Records supplied:
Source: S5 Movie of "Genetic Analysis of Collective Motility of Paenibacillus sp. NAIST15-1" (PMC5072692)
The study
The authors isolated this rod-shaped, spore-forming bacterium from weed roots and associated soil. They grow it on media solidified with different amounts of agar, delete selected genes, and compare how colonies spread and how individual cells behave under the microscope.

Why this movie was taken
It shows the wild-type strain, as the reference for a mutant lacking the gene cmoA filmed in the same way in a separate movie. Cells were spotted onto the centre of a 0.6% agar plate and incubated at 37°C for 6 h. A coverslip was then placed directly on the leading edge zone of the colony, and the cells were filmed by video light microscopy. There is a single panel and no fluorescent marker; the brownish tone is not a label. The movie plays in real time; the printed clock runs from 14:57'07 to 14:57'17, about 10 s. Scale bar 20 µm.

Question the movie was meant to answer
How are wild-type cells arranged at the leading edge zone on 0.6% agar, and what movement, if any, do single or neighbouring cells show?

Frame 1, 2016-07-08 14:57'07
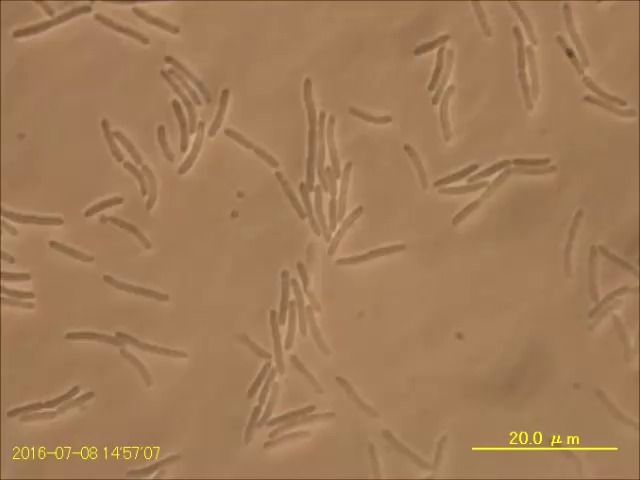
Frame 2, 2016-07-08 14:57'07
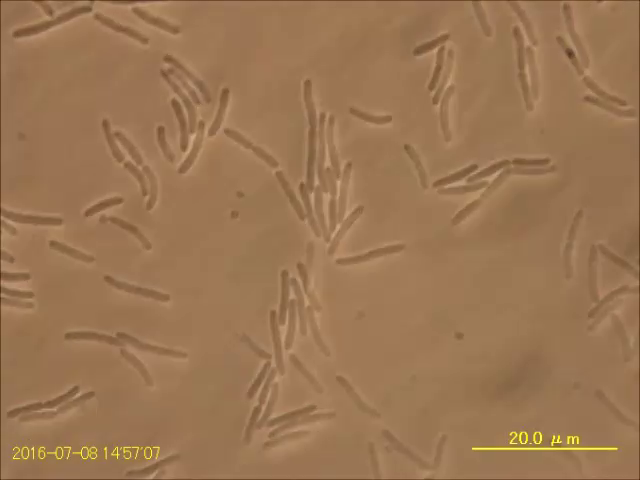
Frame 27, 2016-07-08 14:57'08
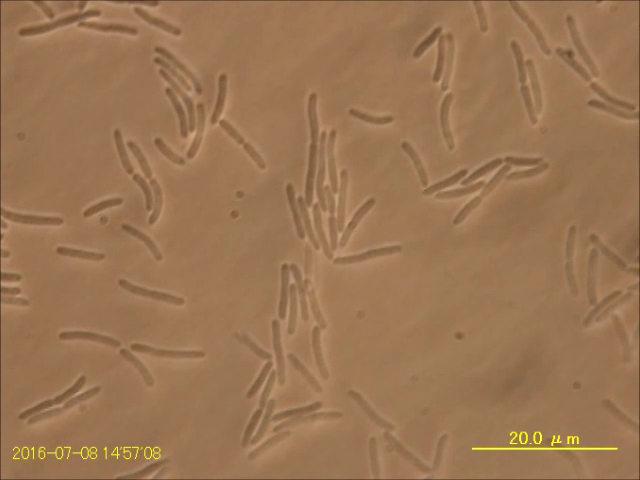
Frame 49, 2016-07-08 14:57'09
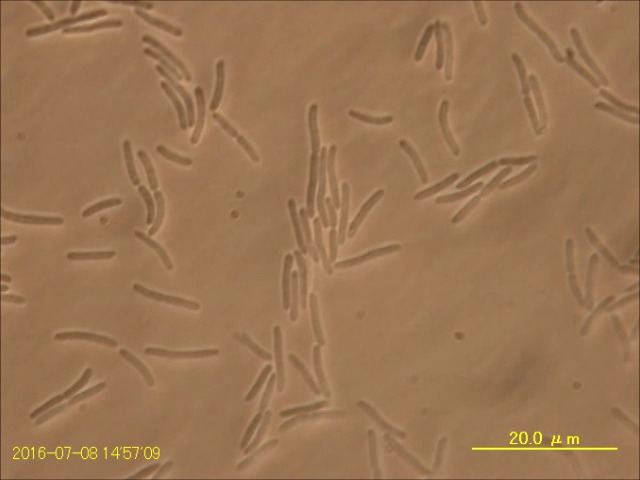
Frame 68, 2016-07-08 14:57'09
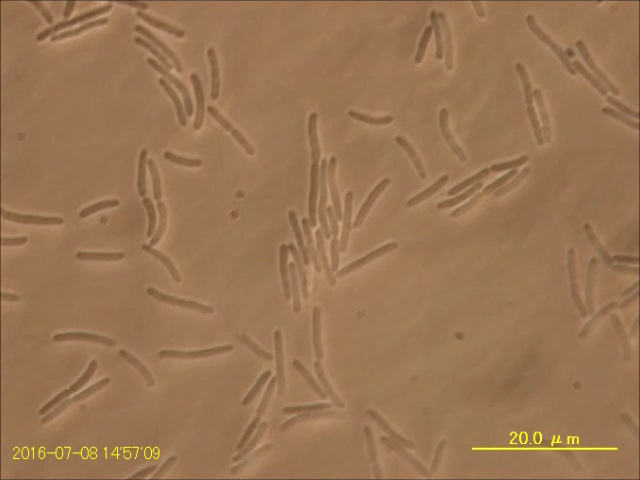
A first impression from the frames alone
A rod stalls against neighbours, then backs out along its own axis without turning round. Seen: by eye, the rod moves about 2-3 µm down its long axis (frames 1-61) and stalls with its lower end near two slanted rods (about frames 61-95). Both of its ends then move back up, about 6-8 µm by the last frame, while it also tilts. The notes followed only the tilt caused by the long rod and missed the axial reversal. Upward movement seems to begin at about frames 95-112, before or as the long rod's tip makes firm contact, so that push may not be the trigger. Established: some flagellated swarmers back out of jams by moving the flagellar bundle to the other pole. Inference: a blocked cell may reverse here too, which would help loose groups dissolve without jamming.

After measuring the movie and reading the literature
One bacterium backs up without turning round
One rod-shaped soil bacterium in a loose group slid slowly forward, slowed to a stop among its neighbours, and then slid back along its own length without turning round, starting about a second and a half before another cell bumped into it; why it did so cannot be told from the movie.

At the thin edge of a wild-type colony on soft agar, most cells in this 10 s movie slide steadily one way. One of an estimated 30-35 tracked cells does not. An upright rod below the large bundle slides about 3 µm down its own length, slows to a halt at frames 79-80, and slides back. It does not turn round: both poles change direction within a frame of each other, length is constant, and over the next 1.5 s the axis stays at 83-86°. The observation is real, with two corrections: the halt lasts about 0.5 s after a slow-down of about 2 s, and backing starts at about frames 80-85.

The long rod from the left did not start this. It was 4 µm away at the turn and touched only at about frames 126-127, when the cell had already backed about 1.2 µm. During contact the cell speeds up to about 2 µm/s and tilts by some 33°. Backing goes on after contact ends near frame 221, to 6-8 µm in all.

The cause is untested. Blocking is plausible: the gap ahead of the leading tip was smallest, about 0.9 µm, just as the cell stopped, and neighbours lay along its flank. But no body touched the tip, and flagella cannot be seen. Jam-triggered and spontaneous reversal both fit.

Passive transport is the main rival, and some measurements favour it. The nearest right-hand rod, under 1 µm away, reversed from down to up within about half a second of the target, and the stuck rod touching the target drifted slightly down and up in step. Against it, that right-hand rod soon went down again while the target kept backing, and other tracked rods, one about 0.5 µm away, moved down throughout the turn. I give self-driven reversal about 60%, passive transport about 30%.

The next-largest back-and-forth in this movie was about 1 µm. Other movies gave no usable case: in the packed cmoA mutant field the apparent hits were tracking errors.

The paper does not mention the event. It says wild-type clusters advance without stalling and reserves turning back for the cmoA mutant; Fig 8E and S11 Fig are stills. Backing out of a jam is well known in E. coli swarms, with a similar half-second pause, and slow shunting is described in Paenibacillus vortex. This is a single example of known behaviour; the idea that it keeps loose groups from jamming is untested.

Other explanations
1. Push by the long rod: rejected as trigger (contact 1.55 s late, about 1.2 µm already backed), supported as contributor to later speed and tilt. As the starting cause under 5%.
2. Passive transport by neighbours or their flagella-driven fluid, or drag downwards against a steady upward drive: about 30%. For: low speeds, start beside the bundle, smooth slow-down, and the in-step reversal of the nearest right-hand rod and the slight in-step drift of the stuck rod. Against: other rods, one of them about 0.5 µm away, keep going down; the in-step match lasts about 1 s while the target backs for over 7 s. No tracer.
3. Spontaneous unblocked reversal: fits the smooth slow-down and lack of tip contact. It is inside the 60%, about equal with a jam-triggered one; this movie cannot separate them.
4. Tracking error, two cells confused, stage movement: under 2%.
5. Recoil of tangled flagella: about 3%; would have to explain over 8 µm of sustained backing.

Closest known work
Nearest: PMC7326100 (opened): E. coli swarmers jam, stop and back up with head-tail exchange, on average every 2.5 s and taking about 0.5 s, even without motor switching, as the bundle moves to the other pole. Same: axial back-out, dwell of about 0.5 s. Different: species, direct jam, flagella seen, repeated events. Left as new: only that one cell of this Paenibacillus strain does something similar.
PMC2268691 (opened): Paenibacillus vortex; a mitomycin-elongated cell shunts slowly back and forth (<5 µm/min), and single cells show limited shunting or rotation. Same genus and two-way movement; far slower, drug-elongated, hard agar.
PMC11623706 (opened): B. subtilis swarmers at low density stall; reversals mentioned but not studied.
PMC5072692 (source, opened): cmoA mutant cells "turned back".
From memory, not found by search: periodic reversals in P. dendritiformis swarms; B. subtilis reversal at an obstacle. If recalled correctly these are closer and leave still less as new.

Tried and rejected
A free-length tracker jumped onto the long rod after about frame 175; replaced by the fixed-length fit. First population run printed nothing, two more crashed on a frame index; completed in a check, where one seed failed. The slanted-rod track is unreliable before about frame 100 (correlation about 0.5) and is not used. Apparent reversals in S6 were false detections. Stage drift, splices and long-rod push as trigger were rejected. Bulk flow over the whole field is contradicted, but local flow is not excluded.

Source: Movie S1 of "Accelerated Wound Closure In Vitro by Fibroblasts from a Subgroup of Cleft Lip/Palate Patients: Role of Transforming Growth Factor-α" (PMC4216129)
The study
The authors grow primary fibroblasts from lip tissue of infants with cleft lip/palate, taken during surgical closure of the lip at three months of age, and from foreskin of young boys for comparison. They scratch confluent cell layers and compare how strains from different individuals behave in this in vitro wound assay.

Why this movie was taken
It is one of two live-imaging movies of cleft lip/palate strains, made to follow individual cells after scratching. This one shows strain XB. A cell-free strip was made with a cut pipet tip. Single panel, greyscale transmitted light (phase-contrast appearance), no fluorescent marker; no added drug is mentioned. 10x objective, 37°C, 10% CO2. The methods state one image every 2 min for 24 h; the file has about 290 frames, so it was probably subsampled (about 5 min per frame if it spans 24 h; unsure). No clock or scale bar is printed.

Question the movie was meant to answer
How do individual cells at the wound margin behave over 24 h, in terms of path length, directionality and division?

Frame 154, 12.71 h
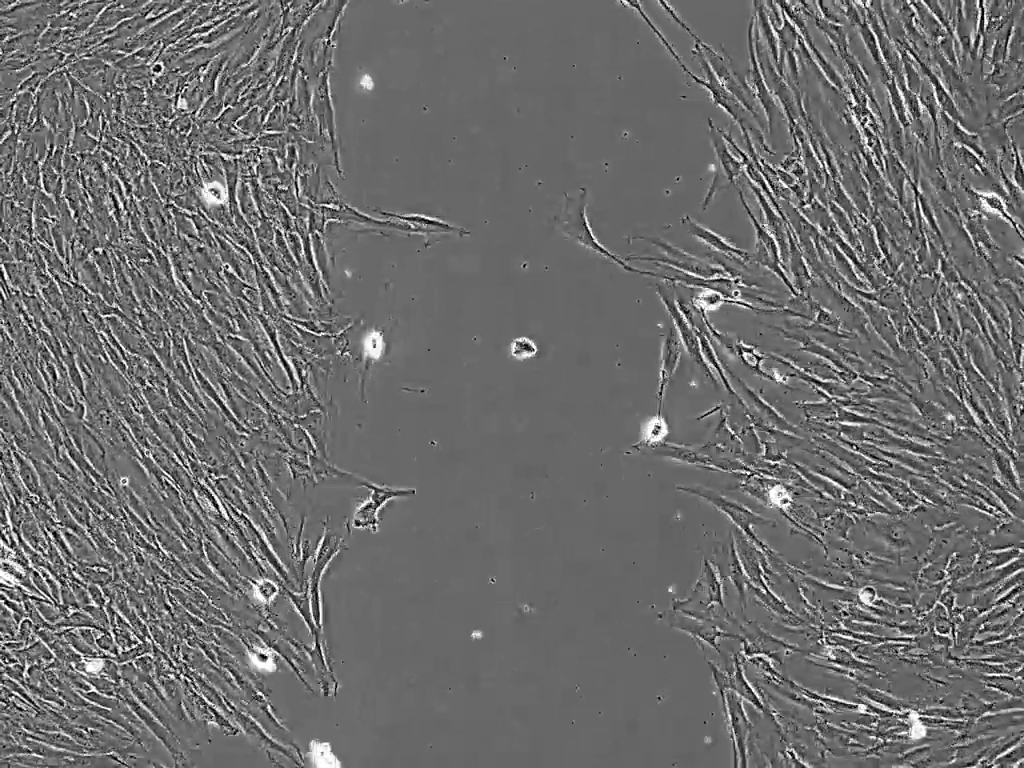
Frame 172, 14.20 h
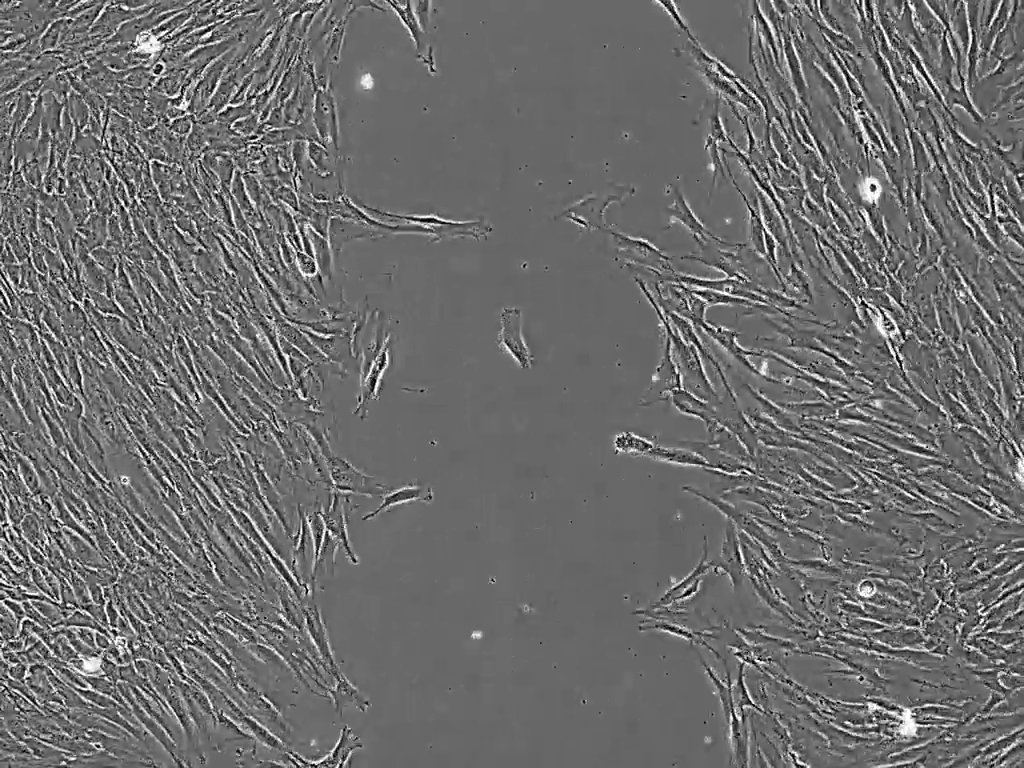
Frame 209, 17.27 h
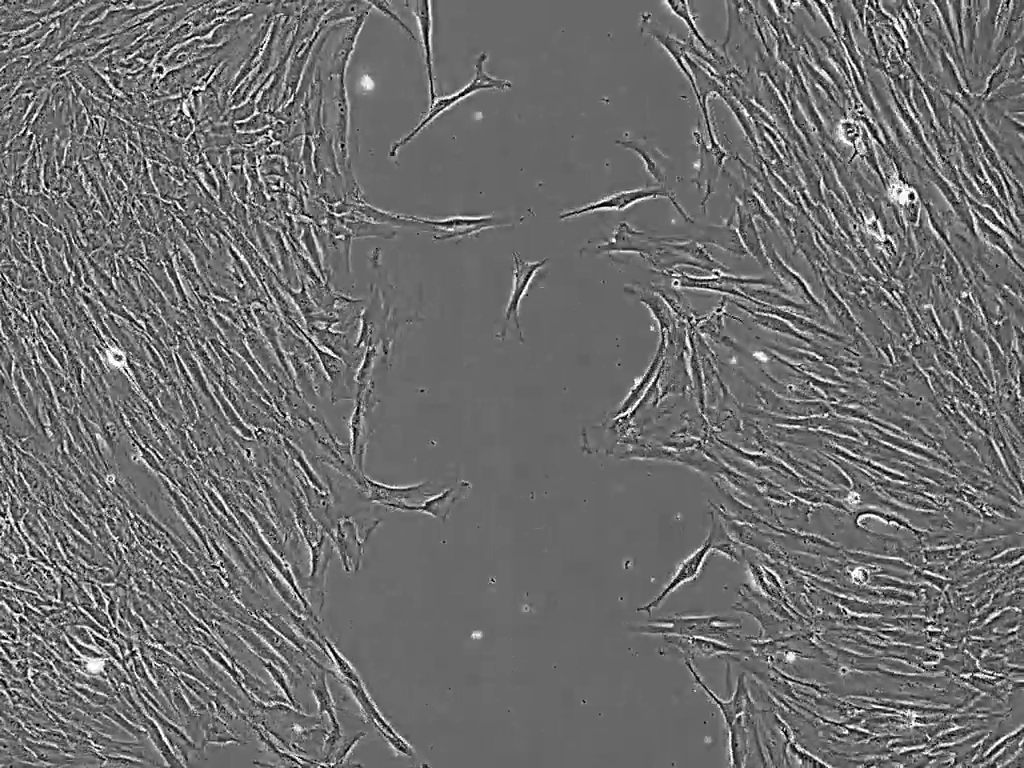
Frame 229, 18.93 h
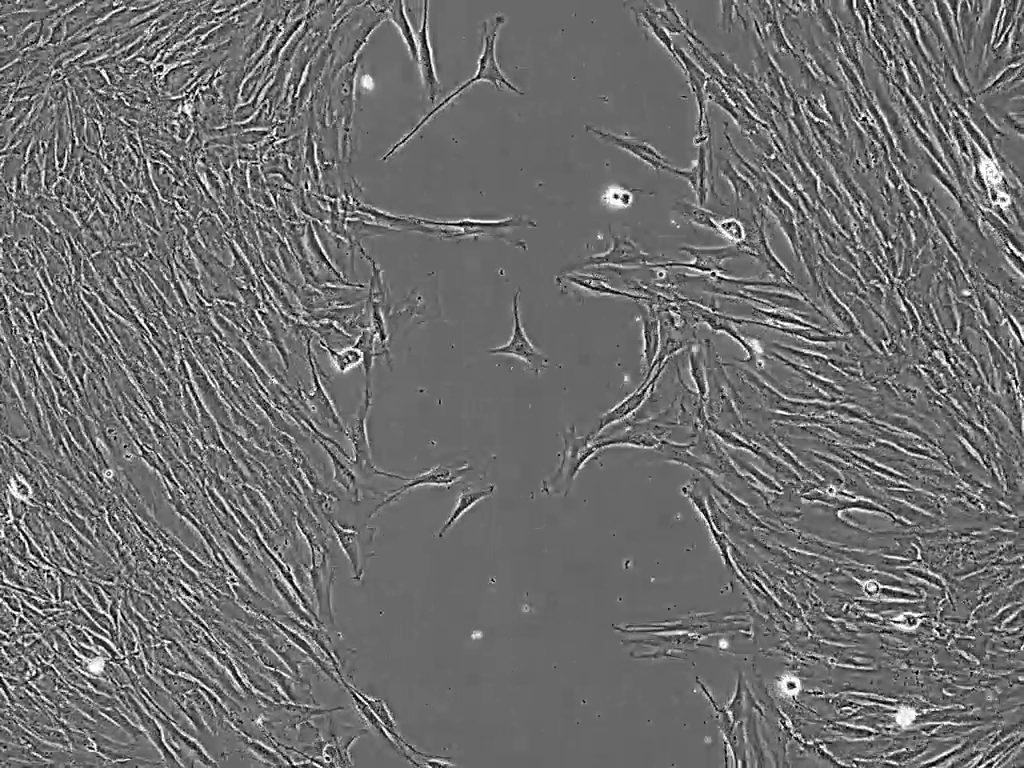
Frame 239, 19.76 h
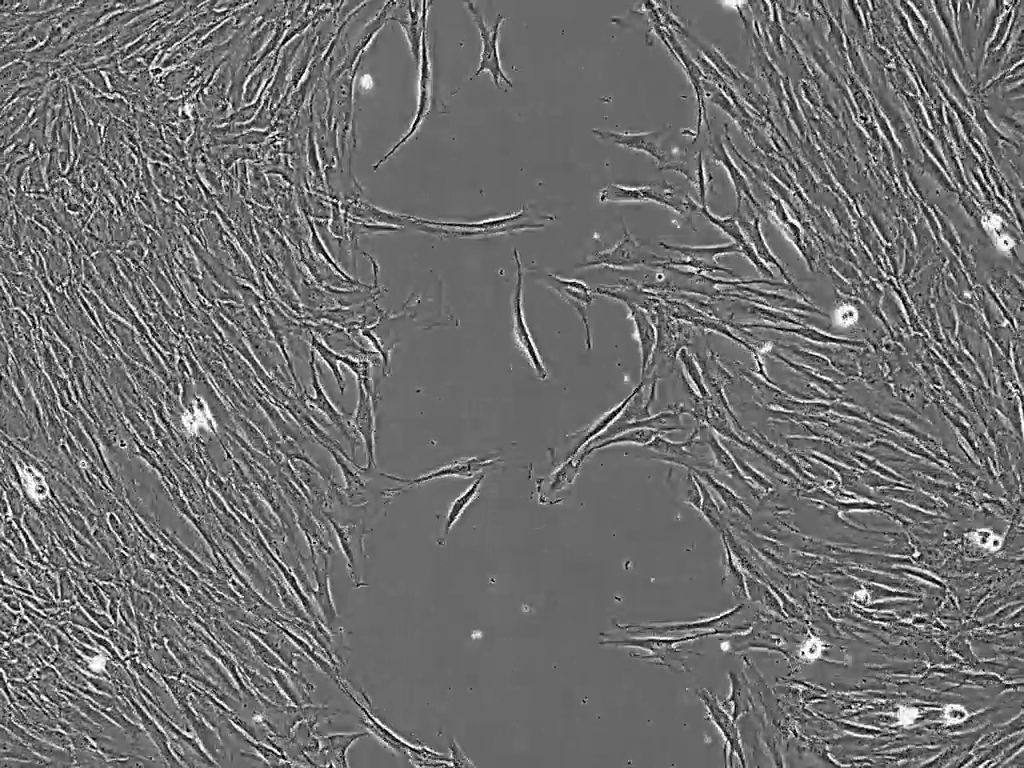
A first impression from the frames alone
A free fibroblast shuttles along one line parallel to the cut, turning about every 2.5-3 h, with almost no drift across the strip. Seen: after about 12.4 h this cell stops gaining ground across the strip. On the contact sheets its body moves along the strip one way (about 14.4 to 15.7 h), back (to about 18.4 h), one way again (to about 21.2-21.7 h) and back (to about 23.3 h), where it rounds and probably divides on the same line. Its sideways deviation looks like a small fraction of its lengthwise travel, although bare substrate lies on both sides. The notes record separate reversals but not this regularity or the confinement to one line. Established: fibroblasts on narrow tracks can repolarise back and forth, and some cells stay within matrix footprints they have laid down. Inference: the cell may be retracing its own adhesive footprint, following a groove left by the pipet tip, or turning back at the cells forming each link. The turn at about 18.4 h seems to occur without clear contact, which argues against contact alone.

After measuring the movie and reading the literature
Free fibroblast retraces one line beside the cut
One loose fibroblast in an artificial wound moved up, down, up and down again along nearly the same line for about nine hours before rounding up, each time growing a new end backwards before the old end let go; what made it turn is not shown.

What could not be tested comes first: adhesion, deposited matrix and dish surface are invisible in this film, and everything below concerns one cell.

A fibroblast that had left the left-hand sheet crossed about half the bare strip by 12.4 h, drew in, respread, and stopped crossing. From about 14.4 h it moved up along the cut, down, up and down again, then rounded, probably to divide.

The first reader's description of the path holds for this 1 cell. It spread 30 px along the strip and 8 px across, on an axis 4 degrees from the cut, though earlier it had moved as much across as along. The field does not drift. A thin track is unremarkable alone, since random persistent walks often give one; three large turns onto the same line are not given by such walks, with the caution that the cell was picked for this behaviour. The turns, at 16.1, 18.7 and 21.2 h, leave two intervals, too few for a rhythm. The 90-px excursion is shorter than the stretched cell, 137 px: the cell shifts its body between two ends rather than patrolling a long track.

In 3 of 3 turns a process extends or advances backwards while the old end stays attached, and the old end retracts later (19, 30 and 71 px), the third confounded by rounding. Letting go therefore completes the reversal and starts none of the three. Two of the three turns lie close to or touch neighbouring cells; the lower one has no visible contact. I favour front-rear switching in a two-ended cell, with neighbours limiting the top, at about even odds. The sequence is seen; competition between ends is inferred.

A footprint remains open. The lower turn stops 6 px short of the cell's earlier limit, as a footprint would predict, but the first upward leg ran 52 px past it, and an older visited route was ignored. Over 90% overlap of later legs follows from any retrace. A groove is unlikely, since this cell crossed the strip and others lie across it or at about 41 degrees.

Movie S2 has no detached cell to compare. The passages and figures read in the source paper give only average path and directionality and wound closure. Footprint-limited oscillation and two-ended reversals are known on printed lanes; what is left is one instance without a lane. Many loose cells, with fibronectin stained after filming, would decide.

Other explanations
1. Self-laid footprint (~28%; may add to the best explanation). Edge test: at the lower turn the leading end stops at y 383, 6 px short of the earlier lower limit (389), and the last leg ends at 380: consistent in 2 of 2 lower ends. Against: the first upward leg went 52 px past its earlier limit (297 to 245) onto fresh ground, stopping near neighbours. The second upper end cannot be scored (mask clipped at 242, contact present). An older visited route to the lower left was not taken although a process pointed that way (216-229). High overlap follows from any retrace. Matrix staining not possible here.
2. Contact inhibition alone (~14%). For: 2 of 3 turns near or touching cells. Against: 1 of 3 without visible contact; thin lamellae could be missed.
3. Groove (~5%). For: axis 4 degrees from the cut. Against: the same cell crossed the strip at 10-12.4 h and lay crosswise at 190-196; link cells run across; 1 other loose cell lies at ~41 degrees; an upper-strip cell turns from crosswise to lengthwise. No line in median images, but compression could hide one.
4. Fixed-period clock (~2%): two intervals only.
5. Drift, splice or tracking artefact (~1%): checks.

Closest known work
Nearest: PMC8257581 (opened, passages). Single MDCK cells on printed lines oscillate and turn at the edges of their own footprint, with growing amplitude; a subset of RPE1 oscillate without growth. Same: back-and-forth over visited ground, turning near its former limit. Differs: printed geometry and many cycles; here unpatterned strip, one primary fibroblast, under two cycles.
PMC11062138 (opened, passages): review of 1D mesenchymal migration; two-ended protrusion competition, stick-slip and spontaneous reversals, fibroblasts included; long-lasting rear protrusions favour reversal. Same as the sequence seen in 3 of 3 turns. Differs: lanes impose the line.
PMC3773336 (not opened, abstract): direction change after contact on 1D patterns. PMC5473823 (not opened, abstract): fibronectin and fibroblast persistence.
Left as new: only that one primary fibroblast does this on an unpatterned scratch strip.

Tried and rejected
Drift or splice rejected. First segmentation lost the cell after frame 244 on contact; it was replaced by one clipped at hand-set lines for frames 241-276, so the top tip there reads 242-245 by construction and the centroid is slightly biased; the legs remain visible by eye. A check failed. A clock: velocity autocorrelation dips at ~2.5 h and recovers near 4.6 h, which with under two cycles only restates the turns. End release as trigger: rejected by timing, 0 of 3. The 206-207 tip jump in a check is the thin tail dropping below threshold. Rotation null for footprint: non-diagnostic. Nearest-cell gap has a 3-px floor and can catch debris (6 px at frame 180). The comparison-cell track caught a neighbour in its first rows, so its SD ratio is not used.

What to produce:
Exactly as they appear, please return only the lines from the first line of the records through the line containing "Frame 68, 2016-07-08 14:57'09", both included, leaving out all pictures.

Output below:
Source: S5 Movie of "Genetic Analysis of Collective Motility of Paenibacillus sp. NAIST15-1" (PMC5072692)
The study
The authors isolated this rod-shaped, spore-forming bacterium from weed roots and associated soil. They grow it on media solidified with different amounts of agar, delete selected genes, and compare how colonies spread and how individual cells behave under the microscope.

Why this movie was taken
It shows the wild-type strain, as the reference for a mutant lacking the gene cmoA filmed in the same way in a separate movie. Cells were spotted onto the centre of a 0.6% agar plate and incubated at 37°C for 6 h. A coverslip was then placed directly on the leading edge zone of the colony, and the cells were filmed by video light microscopy. There is a single panel and no fluorescent marker; the brownish tone is not a label. The movie plays in real time; the printed clock runs from 14:57'07 to 14:57'17, about 10 s. Scale bar 20 µm.

Question the movie was meant to answer
How are wild-type cells arranged at the leading edge zone on 0.6% agar, and what movement, if any, do single or neighbouring cells show?

Frame 1, 2016-07-08 14:57'07
Frame 2, 2016-07-08 14:57'07
Frame 27, 2016-07-08 14:57'08
Frame 49, 2016-07-08 14:57'09
Frame 68, 2016-07-08 14:57'09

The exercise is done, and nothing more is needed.